Dataset entries
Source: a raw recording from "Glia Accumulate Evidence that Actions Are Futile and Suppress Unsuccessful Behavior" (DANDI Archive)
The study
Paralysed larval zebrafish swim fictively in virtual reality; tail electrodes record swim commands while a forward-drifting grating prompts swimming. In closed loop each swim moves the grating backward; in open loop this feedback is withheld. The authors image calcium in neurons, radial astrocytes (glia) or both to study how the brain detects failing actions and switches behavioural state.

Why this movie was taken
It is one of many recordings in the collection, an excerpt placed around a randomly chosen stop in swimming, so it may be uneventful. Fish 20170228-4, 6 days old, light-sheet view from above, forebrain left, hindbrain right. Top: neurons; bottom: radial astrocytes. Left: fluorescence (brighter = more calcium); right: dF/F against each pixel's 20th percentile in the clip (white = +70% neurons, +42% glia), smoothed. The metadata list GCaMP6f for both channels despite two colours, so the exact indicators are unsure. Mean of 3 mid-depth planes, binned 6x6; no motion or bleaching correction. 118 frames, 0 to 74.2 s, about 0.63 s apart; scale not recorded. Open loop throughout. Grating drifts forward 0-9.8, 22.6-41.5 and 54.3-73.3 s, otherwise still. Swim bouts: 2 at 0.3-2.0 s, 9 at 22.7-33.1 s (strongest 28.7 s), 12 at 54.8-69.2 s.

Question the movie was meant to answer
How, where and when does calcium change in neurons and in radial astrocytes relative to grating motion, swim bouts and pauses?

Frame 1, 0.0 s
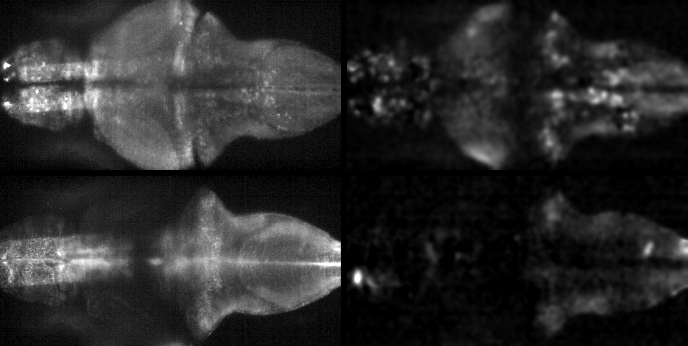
A larval zebrafish brain is holding its place against apparent water flow. Forward drift of the grating activates visual neurons in the pretectum and tectum. These drive hindbrain and spinal circuits that make fish swim to stabilise their position. Normally each swim is rewarded by backward visual motion; in this open-loop clip that feedback is withheld, so every swim fails. Radial astrocytes line the ventricles and send processes through the neuropil. In related work, noradrenergic neurons report such failure, glial calcium rises after a delay, and swimming is then suppressed (PMC12265949). The movie can test whether calcium follows that order here.

The clip opens partway through a bout of effort. The grating is already drifting, and neuronal calcium is above its clip baseline in the tectum, the cerebellar region, clusters beside the hindbrain midline and the caudal hindbrain tracts. The first listed bout comes only at 0.3 s, so some of this is probably carried over from earlier swims. The astrocytes are engaged too: calcium signal is about 8-9% above baseline in both lateral corners of the anterior hindbrain and about 6% along the flanks, with small hotspots in the forebrain and caudal hindbrain. A glial response to failures before the clip is therefore probably under way, though one frame cannot show whether it is rising or falling.

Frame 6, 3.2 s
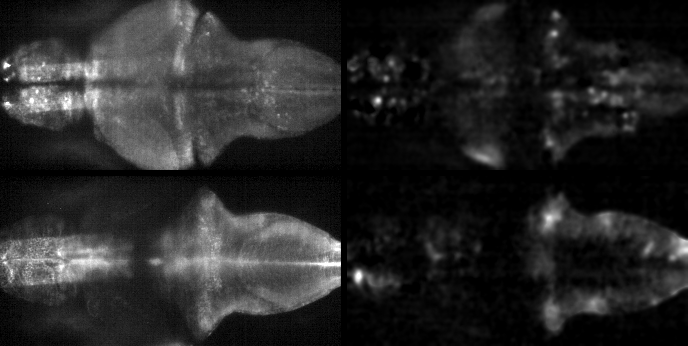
The hindbrain swim circuit fires with the two failed bouts and then falls quiet, while calcium in the lateral radial astrocytes keeps climbing. Neuronal calcium in the caudal hindbrain neuropil rises on both sides at 0.6 s, dips, rises again at 1.9 s and has largely faded by 3.2 s. Those two peaks fit the bouts, as expected if premotor axons and dendrites load calcium during each swim command. The tectum, most strongly its central part, and the cerebellar clusters also dim although the grating is still drifting, so visual motion alone does not sustain that activity.

The glial rise is steady and bilateral. The lateral corners of the anterior hindbrain go from about 8-9% to 14-17% above baseline and the flanks from 6% to 9-10%, while the central hindbrain stays dark and only a faint band starts to join the corners across the anterior midline. This build-up is compatible with summed noradrenergic input, but no noradrenergic cell is identified here. Because the glia were already elevated before the first listed bout, these two bouts cannot be taken as the start of the response.

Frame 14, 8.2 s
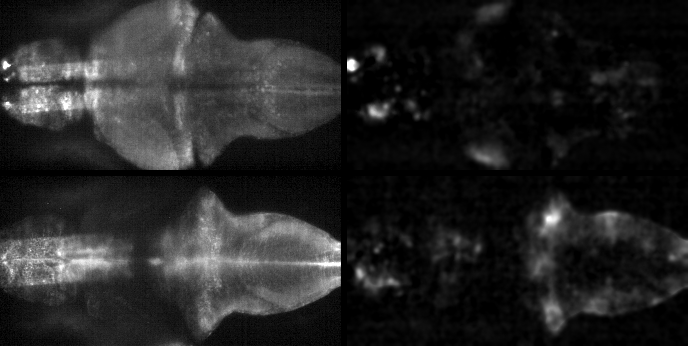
The fish withholds swimming although the grating still drifts, and its hindbrain separates into quiet neurons and high radial astrocytes. Neuronal calcium in the midline clusters, caudal neuropil and cerebellar region fades steadily until little remains by 7.6 s, as expected when swim commands stop and the indicator decays. The astrocytes do the opposite at first: the anterior lateral corners keep rising until about 5.7 s, almost four seconds after the last bout, reaching 21% above baseline on one side and 15% on the other, and then hold. The flanks level off and the caudal end dims. Glia nearer the midline rise later: the anterior hindbrain midline climbs from about 7% to 10%, and a one-sided patch at the forebrain-midbrain border from 4% to 6%. Sustained store release or slow clearance could explain the plateau. Glia staying high during a pause fits glial suppression of swimming, but the timing alone cannot show cause.

The lateral tectum stays elevated, more on one side, at somewhat over half its level during the bouts. In other work visual responses weaken in the passive state (PMC12889612), which is one possible reason. From about 6.3 s, neurons at the front of the forebrain brighten, first on one side and then on both, without a bout or stimulus change, probably spontaneous or olfactory-related activity.

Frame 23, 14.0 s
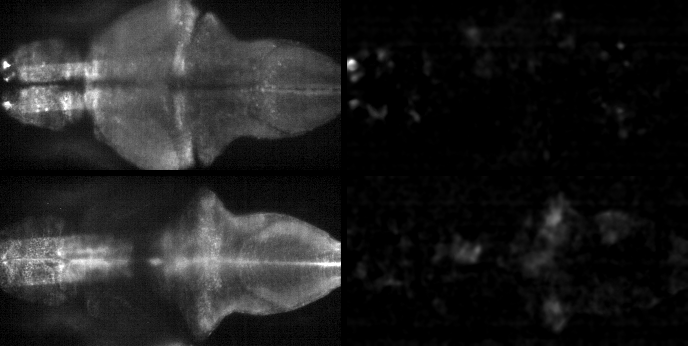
With the drift ending at 9.8 s, the visual neurons lose their drive, while the hindbrain astrocytes slowly clear their calcium. Both lateral tectal patches are still present at 8.9 s, weaken at 10.1 s and are nearly gone by 11.4 s. This fits motion-driven activity ending with the stimulus, followed by indicator decay.

A different neuronal patch then ignites in the tectum on one side only, slightly more anterior and medial. It appears by 10.1 s, peaks around 10.8 s with a weaker neighbouring patch, and has nearly vanished by 14.0 s. It is probably a spontaneous tectal assembly or a motion-offset response; one event cannot distinguish them.

The hindbrain glia show no matching transient. Their corners begin to fade at about 9 s, slightly before the drift stops, and then decline gradually, falling to about half their peak by 13-14 s, while their flanks almost disappear. Glial clearance therefore does not need the stimulus to end. With no drift to prompt swimming, the fish's stillness no longer tests glial suppression. The small glial patch beside the midline at the forebrain-midbrain border persists.

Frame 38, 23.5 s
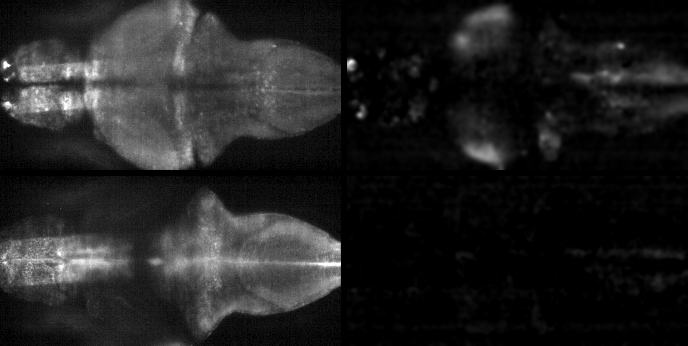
Renewed drift re-engages the visual-to-motor pathway, while the radial astrocytes, just back at rest, have yet to follow. During the still period the hindbrain glia finish clearing calcium: the anterior corners fade to near baseline by about 19-20 s, some 17 s after the last bout. The glial patch at the forebrain-midbrain border outlasts them but is almost gone by 21.6 s, so it too was decaying slowly. Neurons stay mostly quiet apart from scattered forebrain and hindbrain cells.

The caudal hindbrain tracts light up first, at 22.8 s, just after the first new bout, when the lateral tectum is still at rest and its centre barely raised. By 23.5 s the lateral tectum is bright on both sides and a cerebellar-region patch has joined, mainly on one side. The tracts probably report the swim command and the lateral tectum motion onset. The command came only about 0.1 s after drift began, so it may have been driven through a faster route such as the pretectum, or started spontaneously.

The anterior glial corners remain dark. A faint glial streak overlies the brightest neuronal tract, while the equally bright lateral tectum and cerebellar patch have almost no glial counterpart, so uniform bleed-through is an unlikely explanation.

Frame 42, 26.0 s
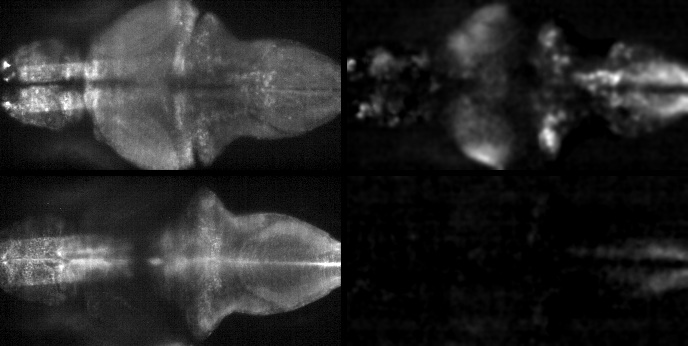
The hindbrain swim circuit repeatedly engages while the drift continues, and the cerebellar region builds a more sustained response. Neuronal calcium in the paired caudal tracts dips at 24.1 s, rises at 24.7 s, dips at 25.4 s and is strongest at 26.0 s, as expected if separate bouts reload premotor neuropil. Faint lateral hindbrain strips appear on both sides at the dips. The glial channel flickers in step at the same places although glial calcium there is still low, so swim-linked tissue movement is likelier than neurons active between bouts.

The cerebellar-region patch instead ramps up, and cells across the midline join it, so these neurons probably integrate visual drive and repeated motor signals. The lateral tectum stays active.

The anterior glial corners remain dark more than 3 s after swimming resumed, so a few failed bouts have not yet recruited them. Caudal paramedian glial streaks do strengthen, rising and dipping with the neuronal tracts. They are too strong for bleed-through: relative to the neuronal change they are about 0.4, against 0.06-0.08 in the lateral tectum and none in the cerebellar patch. A companion fish carrying only the glial indicator shows the same streaks at its bouts. They are therefore probably a fast local glial response, unless some swim neurons share the glial label or tissue movement contributes.

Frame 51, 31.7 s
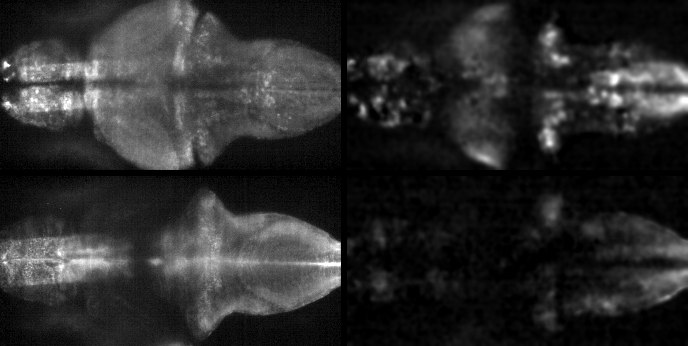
The radial astrocytes now join the failed swimming, about 7 s after drift and bouts resumed. Their anterior hindbrain corners are still dark at 27.9 s, emerge on both sides by 29.8 s, just after the strongest bout (28.7 s), and keep brightening as signal spreads along the hindbrain flanks. This delay fits glia summing repeated input, probably noradrenergic, until stores release calcium, though the single strong bout could instead be the trigger.

The corners overlie the cerebellar-region neurons, but those were bright seconds earlier and are stronger on the opposite side, so bleed-through cannot explain them. The flanks also hold their signal at 31.1 s, when the neuronal strips there have dropped sharply, and are brighter still at 31.7 s.

The caudal neuronal tracts peak at 26.6 s, weaken by 30.4 s and partly recover by 31.7 s, while midline clusters become more balanced across the two sides. Swim drive therefore continues as the glia rise; any suppression has yet to take hold. A faint forebrain glial increase is uncertain.

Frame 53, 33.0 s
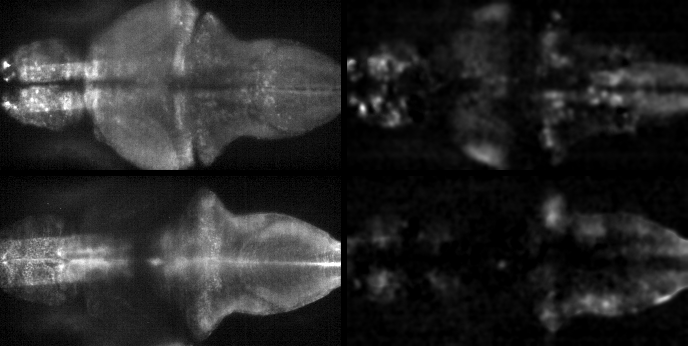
The hindbrain's two cell populations now move in opposite directions: swim-related neurons lose calcium while the radial astrocytes continue to gain it. The caudal neuronal tracts dim sharply by 32.3 s and slightly further by 33.0 s, and the midline clusters and cerebellar-region cells weaken with them. Swim drive is therefore probably falling as this series of bouts ends near 33.1 s, although a gap between bouts would look the same. The lateral tectum stays active under the continuing drift, so visual input has not simply disappeared.

The glial corners brighten over the same interval, one more than the other, and patches strengthen along both flanks behind them. This order fits accumulated glial calcium helping to end swimming, perhaps through inhibitory neurons, but correlation alone cannot show that. The paramedian caudal glial streaks instead fade with the neuronal tracts. Since bleed-through was too weak to explain these streaks, the hindbrain glia probably carry two signals, a fast one locked to swimming and a slow one that accumulates. Paired forebrain glial patches persist, making that weak rise more credible, and the bright forebrain neurons give too little bleed-through to account for it.

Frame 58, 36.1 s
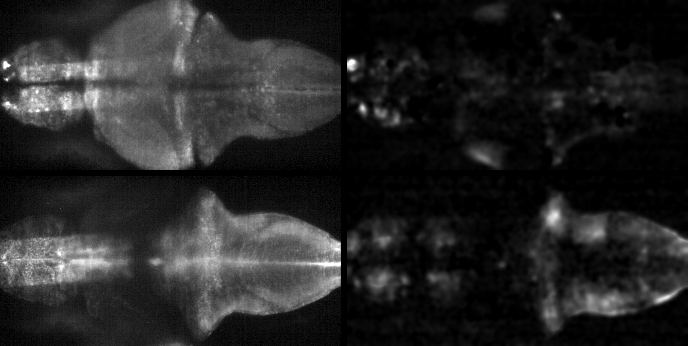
The fish stops swimming although the drift continues, and its hindbrain switches from active neurons with rising glia to quiet neurons with glia that rise further. The caudal tracts and midline clusters flare once more at 33.6 s, just after the last bout, then lose most of their calcium by 34.9 s. The falling drive at 33.0 s was therefore only a gap between bouts. The lateral tectum stays active, so the fish still receives visual motion, but at roughly half its level during swimming; its central part fades almost completely, perhaps because that activity followed swimming.

The astrocyte corners and flanks keep climbing for about three seconds after the last bout: the corners go from 9-11% above baseline at 33.0 s to 14-18% at 36.1 s. Glial calcium is thus only about two-thirds of this level when swimming stops. This fits glial suppression of swimming, without proving it, and shows that the glial signal does not need further bouts to grow. Two paired glial patches, in the forebrain and at its border with the midbrain, strengthen while most neurons there dim or stay dark, which argues against crosstalk and suggests wider glial recruitment. A thin rim in the neuronal channel along one hindbrain flank is more likely tissue shift than new firing.

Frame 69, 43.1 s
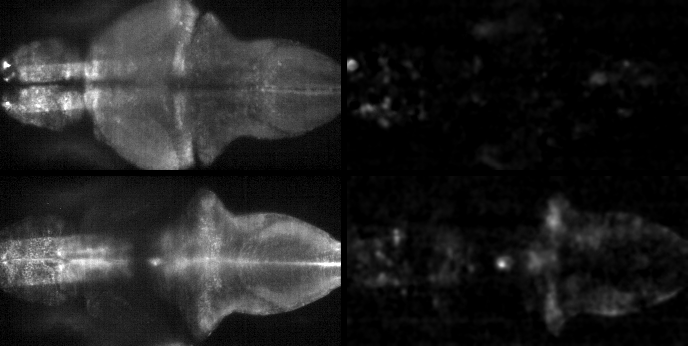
The fish stays passive through the last 8 s of drift, while its astrocytes clear the lateral hindbrain signal and calcium rises later near the midline. Both flanks fade from about 38-39 s and are at roughly half their peak or less by 43.1 s. The corners decline a little more slowly, and the paired forebrain patches break up. If glia do hold back swimming, their effect outlasts the flank peak or depends on the slower corners.

A compact glial spot ahead of the hindbrain, faint until now, instead brightens from 38.7 s and is strong from 40.0 s, as the anterior hindbrain midline just behind it strengthens. No matching neuronal signal explains them, so calcium may spread medially or these glia may respond more slowly.

Lateral tectal neurons hold until about 41.3 s, start to drop at 41.9 s and are nearly dark by 43.1 s, again following drift offset. Only a faint one-sided tectal patch remains then, far weaker than the earlier burst. Forebrain neurons flare on both sides at 40.0-41.3 s, before offset, so probably spontaneously. The neuronal-channel rim vanishes at 40.0-40.6 s, while the glial flank beside it is still near 80% of its peak, and returns faintly at 41.9 s, so bleed-through does not explain it and tissue shift probably does.

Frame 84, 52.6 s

Exercise
Within the data above, repeat exactly the lines from the one bearing "How, where and" through the one bearing "A larval zebrafish". Include no pictures and nothing else.

Expected answer
How, where and when does calcium change in neurons and in radial astrocytes relative to grating motion, swim bouts and pauses?

Frame 1, 0.0 s
A larval zebrafish brain is holding its place against apparent water flow. Forward drift of the grating activates visual neurons in the pretectum and tectum. These drive hindbrain and spinal circuits that make fish swim to stabilise their position. Normally each swim is rewarded by backward visual motion; in this open-loop clip that feedback is withheld, so every swim fails. Radial astrocytes line the ventricles and send processes through the neuropil. In related work, noradrenergic neurons report such failure, glial calcium rises after a delay, and swimming is then suppressed (PMC12265949). The movie can test whether calcium follows that order here.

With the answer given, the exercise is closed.